◆ **Brief**
Your answer must be an exact copy of the records, with no pictures included.

(Dataset records)

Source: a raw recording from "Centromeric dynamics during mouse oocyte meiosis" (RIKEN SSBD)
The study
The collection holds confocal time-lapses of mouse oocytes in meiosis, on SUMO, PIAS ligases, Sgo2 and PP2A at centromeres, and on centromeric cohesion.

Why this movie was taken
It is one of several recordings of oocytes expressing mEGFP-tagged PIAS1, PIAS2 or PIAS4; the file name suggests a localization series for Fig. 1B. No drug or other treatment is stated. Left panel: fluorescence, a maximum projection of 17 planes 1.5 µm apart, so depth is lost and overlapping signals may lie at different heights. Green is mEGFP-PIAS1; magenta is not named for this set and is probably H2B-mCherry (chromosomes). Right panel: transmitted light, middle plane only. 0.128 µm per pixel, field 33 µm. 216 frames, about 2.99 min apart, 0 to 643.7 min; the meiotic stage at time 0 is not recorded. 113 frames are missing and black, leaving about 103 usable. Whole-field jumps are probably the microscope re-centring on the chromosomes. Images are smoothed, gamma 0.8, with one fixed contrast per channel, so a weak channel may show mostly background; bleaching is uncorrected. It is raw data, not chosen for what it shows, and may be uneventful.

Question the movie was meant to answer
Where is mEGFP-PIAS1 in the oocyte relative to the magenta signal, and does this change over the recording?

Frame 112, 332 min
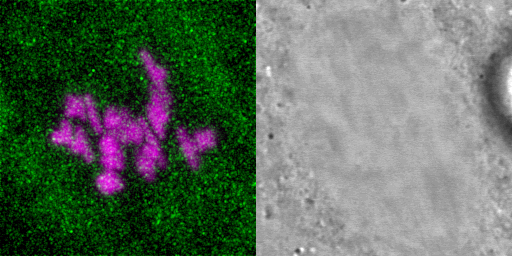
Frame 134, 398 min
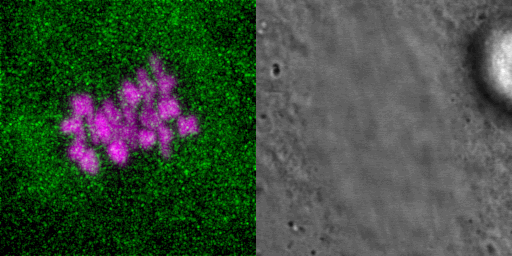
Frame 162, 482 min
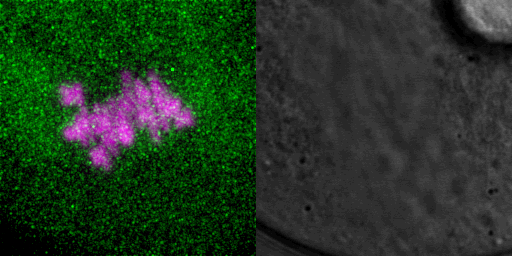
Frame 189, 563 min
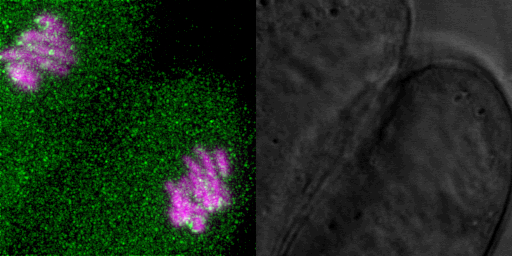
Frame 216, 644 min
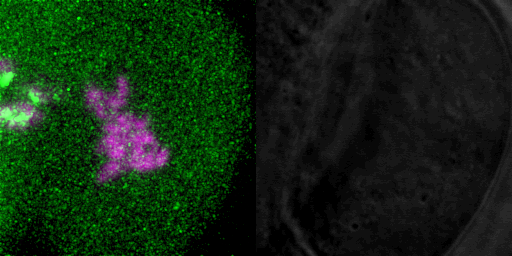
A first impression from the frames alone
The two products of one division part ways: PIAS1 leaves one chromosome set and becomes intense on the other. Seen: foci on the followed set fade by 629 min and are gone by 638-644 min, while the other set carries intense patches at 620, 638 and 644 min. A second oocyte showed the same asymmetry, with a clear small polar body losing the signal. Inference: the egg may maintain binding through CDK1 reactivation, SUMO conjugation or protein supply, while the polar body loses it. This could be an early molecular difference between the egg and polar body. Which set belongs to the egg is not certain, and the bright set is only partly in view.

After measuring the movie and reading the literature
Egg chromosomes gain PIAS1 while polar body's lose it
In two of two mouse oocytes that could be followed, PIAS1, an enzyme that attaches SUMO tags to proteins, first sat about equally on both chromosome sets after division, then became strong on the set assigned to the egg and vanished from the set assigned to the polar body.

What could not be tested comes first: no movie has mEGFP alone, a viability dye, or a CDK1 or SUMO reporter, and the probable source paper (Ding et al. 2018) could not be opened. The cause, the specificity for PIAS1, and whether the source already shows this are therefore open.

When a mouse oocyte completes meiosis I, half its chromosomes go to the egg and half to a small polar body. The first reader saw PIAS1, a SUMO ligase, fade from one set while the other became intense. This holds in 2 of 2 oocytes that can be judged; both sets are side by side in only one.

That one is PIAS1 L11, where the small polar body is obvious. Comparing only pixels of equal magenta brightness, polar body and egg sets read 48 and 47 at 553 min, 45 and 92 at 568, 25 and 96 at 580, and 8 and 180 at 616, when the polar body set is within the range of plain cytoplasm. At 541 min the polar body set was the brighter (55 against 41), though the egg set may then have lain partly outside the stack. Gain in one and loss in the other begin 30-40 min after anaphase onset.

In the main movie both sets gain foci after separation (87 and 85 at frame 189, or 87 and 74 when magenta is matched). The followed set peaks at 102-104, then falls to cytoplasmic level by frames 214-216. The other set, seen only as a fragment at the edge, reads 184-198 and saturates. The followed compartment has an edge radius of 17-24 µm against 34-37 µm for the undivided oocyte, so it is probably a large polar body. This is inference.

Could the projection have made it? A maximum projection hides depth, and half the frames are missing. But magenta matching, shifted-mask nulls and the rise in the egg set argue against depth or bleaching. Against a purely local loss in the main movie, integrated magenta also fell 40% while green fell 78%, so some shrinkage or focal loss adds to it.

Lower supply is not excluded: L11's polar body cytoplasm is dimmer, the main one's constant. Deterioration of the polar body is not excluded either. CDK1 or SUMO control is a hypothesis.

The nearest paper opened, PMC12436617, reports second-hand that PIAS and SUMO are needed for pericentromeric cohesin maintenance after anaphase I. The opposite fates of the two sets, and their timing, were not found in the passages read. Following both sets at full depth with those reporters would decide the cause.

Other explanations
1. Depth, projection, edge or bleaching artefact. For: maximum projection of 25 µm, stage re-centring, fixed contrast, uncorrected bleaching. Against: matched-magenta pixels still differ 2-fold at 568 min and over 20-fold at 616 min in L11, where the order at 541 min was the opposite; egg green rises, which bleaching cannot do. About 4%.
2. Less PIAS1 supply in the polar body. For: L11 polar body cytoplasm is dimmer, about 4-5 vs 11, though a thin cell also looks dimmer in projection. Against: main cytoplasm stays 42-45 while foci vanish, but that signal may include autofluorescence. About 20% as sole cause.
3. Polar body deterioration or light damage. For: polar bodies are short-lived (established knowledge); magenta area shrinks 106 to 79 µm² and integrated magenta falls 40% in main. Against: cytoplasmic signal kept, outline smooth. About 25%; no viability dye.
4. In main, bright set in the polar body and faded set in the egg. Against: radii and L11. About 15%.
5. Fusion or overexpression artefact. Not testable here. About 10%.

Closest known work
Nearest paper opened: PMC12436617 (passages). Same: mouse oocyte, meiosis I-II transition; reports second-hand that PIAS/SUMO is needed after anaphase I, and says residual cyclin B1-Cdk1 activity remains to be tested. Different: no PIAS1 imaging and no egg/polar body comparison in the passages read. What is left as new against it: the opposite fate of PIAS1 on the two sets and its timing.
Ding et al. 2018 (no PMC copy found, not opened): probably the true nearest, could already show this.
PMC11496499 (opened, passages): SUMO-2/3 and Aurora-B SUMOylation in mouse oocytes; no PIAS hit and no polar body versus egg chromosome comparison in passages read.
PMC8629431 (opened, passages): meiosis I-II chromosome conversion; no SUMO or PIAS hit.
PMC11442388 (opened, passages): Aurora B/C relocation in meiosis II; polar body used for timing in passages read.
PMC6168559 (opened, passages): Cdk1 inactivation and polar body formation; no chromosome-bound divergence in passages read.
PMC8013787, PMC7617652 (opened, passages): cohesin protection; no SUMO or PIAS text returned.
PMC6679583, PMC5222697 (abstracts only): C. elegans SUMO/PIAS in oocyte meiosis.

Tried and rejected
Main movie alone for the bright set: only edge slivers, so quantities rest on L11. PIAS2 and PIAS4 as specificity controls: PIAS4 L8 sets are alike at its last frame (20 vs 23), but about when L11 only begins to diverge; PIAS2 L3 is covered by membrane signal. Neither tests specificity. Circle fits on L11 were poor (residual up to 26 px), so its compartments are assigned by eye. Focal loss was tested with magenta-matched pixels and shifted-mask nulls: the divergence survives; exact early equality in main does not fully (87 vs 74 at f189). Whole-cell loss of green rejected for main. Five of five movies and ten searches used.

◆ **Task response**
Source: a raw recording from "Centromeric dynamics during mouse oocyte meiosis" (RIKEN SSBD)
The study
The collection holds confocal time-lapses of mouse oocytes in meiosis, on SUMO, PIAS ligases, Sgo2 and PP2A at centromeres, and on centromeric cohesion.

Why this movie was taken
It is one of several recordings of oocytes expressing mEGFP-tagged PIAS1, PIAS2 or PIAS4; the file name suggests a localization series for Fig. 1B. No drug or other treatment is stated. Left panel: fluorescence, a maximum projection of 17 planes 1.5 µm apart, so depth is lost and overlapping signals may lie at different heights. Green is mEGFP-PIAS1; magenta is not named for this set and is probably H2B-mCherry (chromosomes). Right panel: transmitted light, middle plane only. 0.128 µm per pixel, field 33 µm. 216 frames, about 2.99 min apart, 0 to 643.7 min; the meiotic stage at time 0 is not recorded. 113 frames are missing and black, leaving about 103 usable. Whole-field jumps are probably the microscope re-centring on the chromosomes. Images are smoothed, gamma 0.8, with one fixed contrast per channel, so a weak channel may show mostly background; bleaching is uncorrected. It is raw data, not chosen for what it shows, and may be uneventful.

Question the movie was meant to answer
Where is mEGFP-PIAS1 in the oocyte relative to the magenta signal, and does this change over the recording?

Frame 112, 332 min
Frame 134, 398 min
Frame 162, 482 min
Frame 189, 563 min
Frame 216, 644 min
A first impression from the frames alone
The two products of one division part ways: PIAS1 leaves one chromosome set and becomes intense on the other. Seen: foci on the followed set fade by 629 min and are gone by 638-644 min, while the other set carries intense patches at 620, 638 and 644 min. A second oocyte showed the same asymmetry, with a clear small polar body losing the signal. Inference: the egg may maintain binding through CDK1 reactivation, SUMO conjugation or protein supply, while the polar body loses it. This could be an early molecular difference between the egg and polar body. Which set belongs to the egg is not certain, and the bright set is only partly in view.

After measuring the movie and reading the literature
Egg chromosomes gain PIAS1 while polar body's lose it
In two of two mouse oocytes that could be followed, PIAS1, an enzyme that attaches SUMO tags to proteins, first sat about equally on both chromosome sets after division, then became strong on the set assigned to the egg and vanished from the set assigned to the polar body.

What could not be tested comes first: no movie has mEGFP alone, a viability dye, or a CDK1 or SUMO reporter, and the probable source paper (Ding et al. 2018) could not be opened. The cause, the specificity for PIAS1, and whether the source already shows this are therefore open.

When a mouse oocyte completes meiosis I, half its chromosomes go to the egg and half to a small polar body. The first reader saw PIAS1, a SUMO ligase, fade from one set while the other became intense. This holds in 2 of 2 oocytes that can be judged; both sets are side by side in only one.

That one is PIAS1 L11, where the small polar body is obvious. Comparing only pixels of equal magenta brightness, polar body and egg sets read 48 and 47 at 553 min, 45 and 92 at 568, 25 and 96 at 580, and 8 and 180 at 616, when the polar body set is within the range of plain cytoplasm. At 541 min the polar body set was the brighter (55 against 41), though the egg set may then have lain partly outside the stack. Gain in one and loss in the other begin 30-40 min after anaphase onset.

In the main movie both sets gain foci after separation (87 and 85 at frame 189, or 87 and 74 when magenta is matched). The followed set peaks at 102-104, then falls to cytoplasmic level by frames 214-216. The other set, seen only as a fragment at the edge, reads 184-198 and saturates. The followed compartment has an edge radius of 17-24 µm against 34-37 µm for the undivided oocyte, so it is probably a large polar body. This is inference.

Could the projection have made it? A maximum projection hides depth, and half the frames are missing. But magenta matching, shifted-mask nulls and the rise in the egg set argue against depth or bleaching. Against a purely local loss in the main movie, integrated magenta also fell 40% while green fell 78%, so some shrinkage or focal loss adds to it.

Lower supply is not excluded: L11's polar body cytoplasm is dimmer, the main one's constant. Deterioration of the polar body is not excluded either. CDK1 or SUMO control is a hypothesis.

The nearest paper opened, PMC12436617, reports second-hand that PIAS and SUMO are needed for pericentromeric cohesin maintenance after anaphase I. The opposite fates of the two sets, and their timing, were not found in the passages read. Following both sets at full depth with those reporters would decide the cause.

Other explanations
1. Depth, projection, edge or bleaching artefact. For: maximum projection of 25 µm, stage re-centring, fixed contrast, uncorrected bleaching. Against: matched-magenta pixels still differ 2-fold at 568 min and over 20-fold at 616 min in L11, where the order at 541 min was the opposite; egg green rises, which bleaching cannot do. About 4%.
2. Less PIAS1 supply in the polar body. For: L11 polar body cytoplasm is dimmer, about 4-5 vs 11, though a thin cell also looks dimmer in projection. Against: main cytoplasm stays 42-45 while foci vanish, but that signal may include autofluorescence. About 20% as sole cause.
3. Polar body deterioration or light damage. For: polar bodies are short-lived (established knowledge); magenta area shrinks 106 to 79 µm² and integrated magenta falls 40% in main. Against: cytoplasmic signal kept, outline smooth. About 25%; no viability dye.
4. In main, bright set in the polar body and faded set in the egg. Against: radii and L11. About 15%.
5. Fusion or overexpression artefact. Not testable here. About 10%.

Closest known work
Nearest paper opened: PMC12436617 (passages). Same: mouse oocyte, meiosis I-II transition; reports second-hand that PIAS/SUMO is needed after anaphase I, and says residual cyclin B1-Cdk1 activity remains to be tested. Different: no PIAS1 imaging and no egg/polar body comparison in the passages read. What is left as new against it: the opposite fate of PIAS1 on the two sets and its timing.
Ding et al. 2018 (no PMC copy found, not opened): probably the true nearest, could already show this.
PMC11496499 (opened, passages): SUMO-2/3 and Aurora-B SUMOylation in mouse oocytes; no PIAS hit and no polar body versus egg chromosome comparison in passages read.
PMC8629431 (opened, passages): meiosis I-II chromosome conversion; no SUMO or PIAS hit.
PMC11442388 (opened, passages): Aurora B/C relocation in meiosis II; polar body used for timing in passages read.
PMC6168559 (opened, passages): Cdk1 inactivation and polar body formation; no chromosome-bound divergence in passages read.
PMC8013787, PMC7617652 (opened, passages): cohesin protection; no SUMO or PIAS text returned.
PMC6679583, PMC5222697 (abstracts only): C. elegans SUMO/PIAS in oocyte meiosis.

Tried and rejected
Main movie alone for the bright set: only edge slivers, so quantities rest on L11. PIAS2 and PIAS4 as specificity controls: PIAS4 L8 sets are alike at its last frame (20 vs 23), but about when L11 only begins to diverge; PIAS2 L3 is covered by membrane signal. Neither tests specificity. Circle fits on L11 were poor (residual up to 26 px), so its compartments are assigned by eye. Focal loss was tested with magenta-matched pixels and shifted-mask nulls: the divergence survives; exact early equality in main does not fully (87 vs 74 at f189). Whole-cell loss of green rejected for main. Five of five movies and ten searches used.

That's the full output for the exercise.